According to Ryan, entitlements are the biggest “drivers of debt,” and “so we spend more time on the health-care entitlements because that’s really where the problem lies, fiscally speaking.”
This may run afoul of President Trump, who said during his campaign that he wouldn’t cut Medicare, but Paul believes the President has had a change of heart at this point. Ryan claims he’s been meeting privately with the President, and Trump is slowly coming around to the idea that entitlements need to be cut.
“I think the president is understanding choice and competition works everywhere, especially in Medicare,” Ryan said.
According to The Hill, Republicans are already gearing up to take a bite out of welfare.

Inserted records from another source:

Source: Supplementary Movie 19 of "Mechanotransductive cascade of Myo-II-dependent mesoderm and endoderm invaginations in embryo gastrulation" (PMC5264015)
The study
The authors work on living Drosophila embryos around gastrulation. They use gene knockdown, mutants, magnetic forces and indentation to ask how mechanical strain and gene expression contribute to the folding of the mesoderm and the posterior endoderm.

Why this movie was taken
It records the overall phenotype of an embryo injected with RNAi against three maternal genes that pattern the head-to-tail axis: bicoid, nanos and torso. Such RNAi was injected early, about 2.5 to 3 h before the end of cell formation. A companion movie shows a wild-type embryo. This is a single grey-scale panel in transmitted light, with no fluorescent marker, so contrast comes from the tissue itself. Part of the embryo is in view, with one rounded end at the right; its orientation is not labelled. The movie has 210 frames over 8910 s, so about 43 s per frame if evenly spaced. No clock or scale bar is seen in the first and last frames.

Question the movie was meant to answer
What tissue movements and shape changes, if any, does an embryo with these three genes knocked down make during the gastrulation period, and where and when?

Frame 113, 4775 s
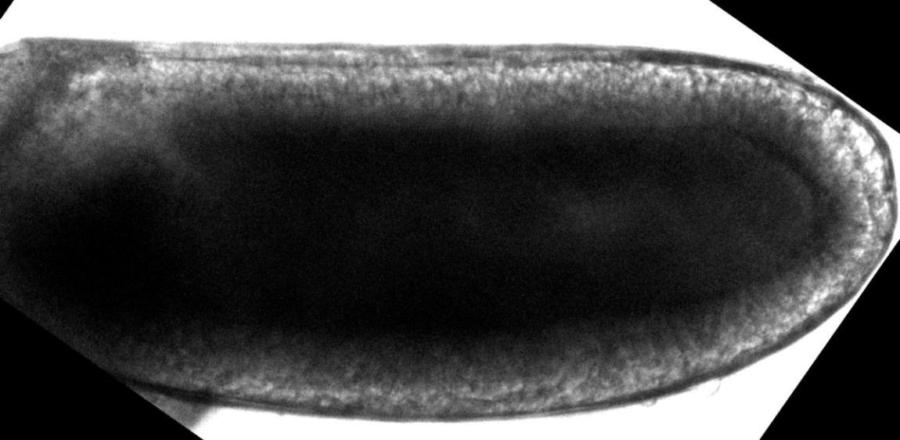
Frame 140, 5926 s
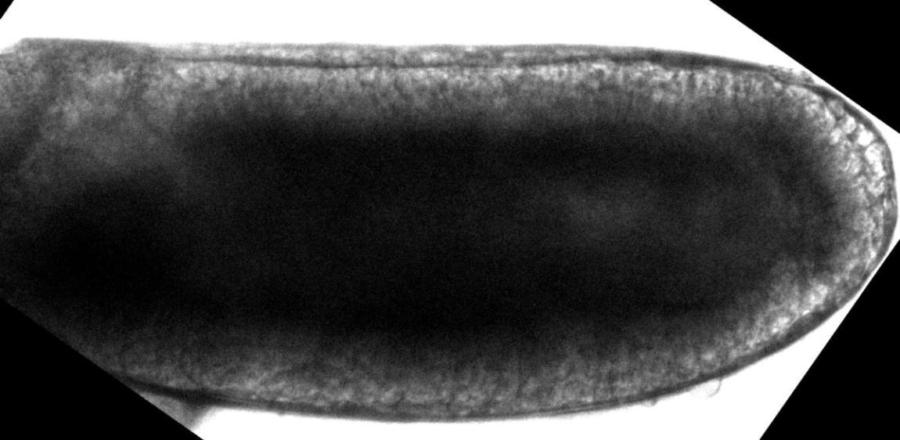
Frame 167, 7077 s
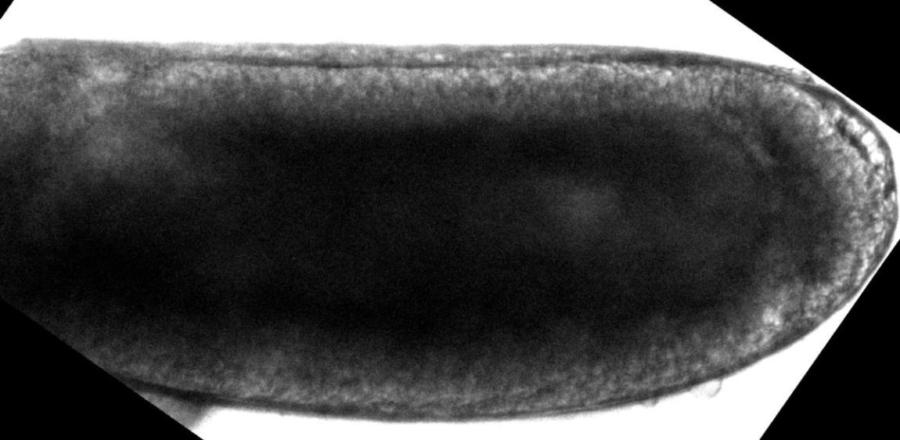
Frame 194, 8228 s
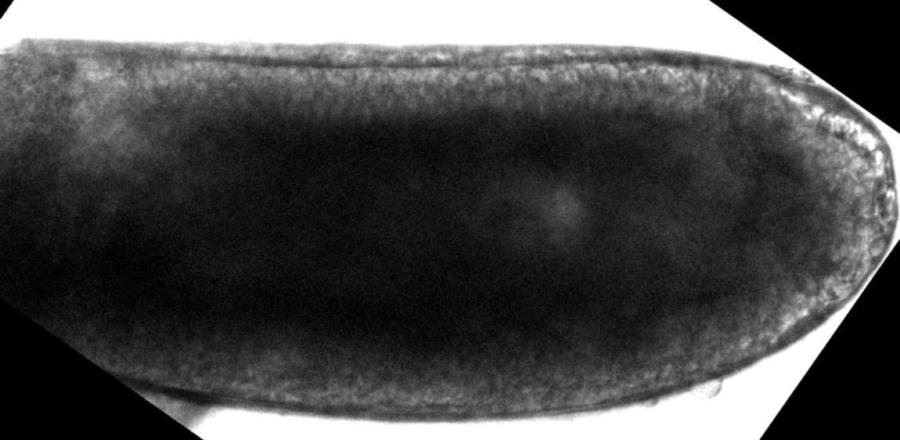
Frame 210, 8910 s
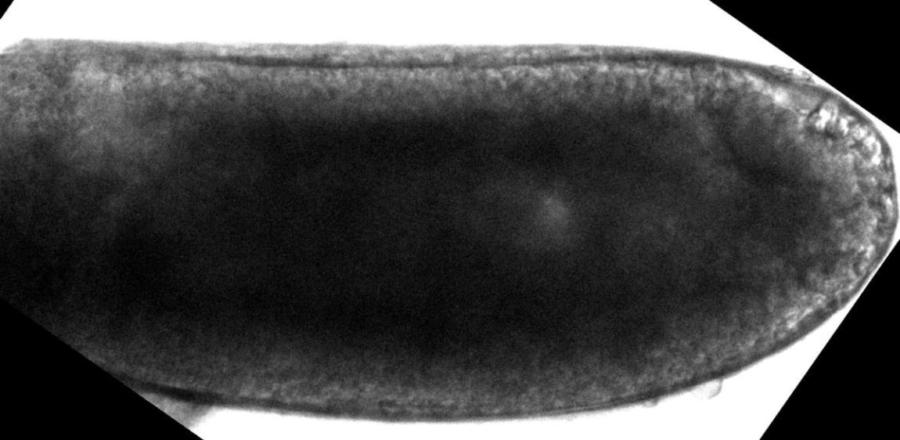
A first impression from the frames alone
A diffuse pale patch condenses into a compact spot and moves away from the pole. Seen: a faint haze in the central yolk becomes a small bright spot by about 7375 s and is most compact by 8143-8910 s, drifting away from the pole by roughly a tenth of the embryo's width after about 6350 s. Its drift argues against a fixed illumination flaw. Inference: it may be a yolk-poor cytoplasmic island, an aggregate of yolk nuclei, internal tissue such as mesoderm, or a locally thin light path where tissue facing the viewer or objective opens or folds. The last option would make it an indirect sign of an out-of-profile furrow. Condensation as well as transport is not explained by simple flow.

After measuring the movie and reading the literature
A pale yolk patch shrinks to a spot
In one fly embryo with head-to-tail patterning genes knocked down, a faint pale streak in the central yolk shortens into a compact bright spot and shifts slightly away from the rear end, but the one normal embryo filmed also forms a moving pale spot, elsewhere in its yolk.

What this cannot show comes first. One focal plane, no nuclear or tissue label and one embryo per condition mean that the spot's depth, content and cause are untested.

During gastrulation the Drosophila yolk is a dark mass surrounded by paler cells. In this one knockdown embryo a pale spot forms in the posterior half of the yolk, and it is real. Its excess brightness rises from 16.5 grey levels at frame 97 to 48.8 at frame 209, while its length along the embryo (sigma) falls from 58 px at frame 129 to 21 px; its width stays near 20-25 px, and half-widths agree.

Closer tracking changes how it forms. Patchy haze already lies on the axis in the first frame, dims around frames 45-65 and returns as about three patches. The one that survives sits still until about frame 152, then moves 29 px away from the pole, 8% of the embryo height. The fitted centre moves 60 px, but much of that is one-sided shrinkage: the poleward edge retreats 103 px and the other edge 24 px. The lower embryo outline stays within 2 px, so a fixed lamp flaw is excluded. Neighbouring yolk drifts the same way by 5-12 px, so simple yolk movement accounts for part of it.

Other measurements also count against active condensation. All the yolk brightens, and the spot-to-yolk ratio is 3.6 at frame 115, 4.7 at 155 and 4.0 at 209. Total excess light falls late (computed). The final roundness may be only the blur limit of a scattering embryo (inference).

The single wild-type embryo also forms a pale moving spot. It emerges around frames 152-160, reaches a log contrast of 0.63 against 0.54 in the knockdown, and moves about 40 px. It lies elsewhere, in the anterior ventral yolk, and arises without the earlier haze, so it is a partial control. Still, knockdown specificity is not supported.

The best explanation is a yolk-thin pocket of unknown content. Internal tissue pressing into the yolk is a live rival, because the nearby posterior epithelium folds at about this time. A ventral furrow facing the viewer is disfavoured, since the authors label the view as lateral with ventral down.

The paper describes folding, absent germ-band extension and a posterior cup, not the spot. Fig. 6f does not mark it; Supplementary Fig. 10e has a faint unmarked haze at 6000 s. Ten searches found no description; the nearest paper opened, PMC10449164, concerns earlier sorting of lipid and yolk. The sighting is reliable, the cause unresolved, the interest low.

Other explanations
1. Internal tissue (mesoderm or endoderm) displacing yolk. About 18%. For: a cleft-like shape near the pole on the ventral side from about frame 135-155 and nearby bands that shift away from the pole (tracking noisy, with a jump). Against: no connection from spot to epithelium is seen, and haze is present at frame 1. Needs: tissue label; not available.
2. Light path through a furrow facing the viewer. About 7%. Against: the paper labels the view lateral, dorsal up, ventral down, so the ventral furrow lies at the lower edge. A local thinning of the lateral wall is not excluded.
3. Cluster of yolk nuclei with cytoplasm: a special form of the best explanation. Needs a nuclear label; not available.
4. Injection residue or clear zone. About 8%. For: injected from the anterior, pale area at the left end. Against: the left patch (x about 355) stays within 353-390 px over frames 34-122 and fades; a wild-type spot exists (whether that embryo was injected is not stated in what I read).
5. Optical artefact (lamp hot spot, lens-like embryo, focus, display scaling). About 7%. Against: motion within a still outline and different neighbour displacements. For: the early haze lies on the axis, where a cylinder would focus light; the saturated background (255) means lamp level cannot be checked.

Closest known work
Nearest opened: PMC10449164 (passages): lipid droplets go to the peripheral cells, leaving glycogen and yolk vesicles in the central yolk cell. Same: yolk contents sort in space. Differs: cellularization stage, no late pale spot. What is left as new is only the sighting of a late, compact, moving pale spot in transmitted light.
PMC5264015 (source, opened): same movie; describes folding only.
PMC3616919 (opened): about 100 yolk nuclei stay inside the embryo; candidate content, but earlier stages and no clustering into a spot.
PMC4636290 (opened): tsl and fog mutants lack endoderm invagination; about epithelium.
PMC6828711 (opened): gene expression in yolk only.
PMC10645513 (not opened, abstract): cortex-driven flow models in the early embryo; possible mechanism, earlier stage.
PMC10089979 was opened by a mistaken id and is irrelevant.
Ten title/abstract searches found no description, a weak test for a detail of this kind.

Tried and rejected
Fixed illumination flaw (moves within a still outline). Repeated frames (none). Focus or lamp step causing the shortening (steps at frames 31 and 118 only). My own first reading of a poleward movement followed by a reversal, and of a 60 px drift: both came from the Gaussian centre being pulled by a fading second patch; backward peak tracking gives no poleward movement and a 29 px drift. Anterior pale patch travelling into the spot, suggested by slanting lines in a check: not supported. Co-movement with posterior tissue: inconsistent patch matches, not claimed. Gathering of constant pale material: integrated excess falls. Knockdown specificity: not supported, 1 of 1 wild type also has a spot. The same contrast measure gives -0.03 in wild-type yolk at frame 144 and 0.63 at 208, so it can report absence as well as presence.

Last week, House Ways and Means Committee Chairman Kevin Brady (R-Texas) said that once the tax bill was done, “welfare reform” was up next.
Sen. Marco Rubio (R-Fla.), last week, said “instituting structural changes to Social Security and Medicare for the future” will be the best way to reduce spending and generate economic growth.
Rep. Jeb Hensarling (R-Texas), chairman of the House Financial Services Committee, told Bloomberg TV that “the most important thing we can do with respect to the national debt, what we need to do, is obviously reform current entitlement programs for future generations.”
Ryan also wants to tackle the welfare system itself, like make reforms that include work requirements for food stamps.
“We have a welfare system that’s trapping people in poverty and effectively paying people not to work,” Ryan said. “We’ve got to work on that.”
According to The Hill, Senate Finance Committee Chairman Orrin Hatch (R-Utah) said something similar, saying he had a “rough time wanting to spend billions and billions and trillions of dollars to help people who won’t help themselves, won’t lift a finger and expect the federal government to do everything.”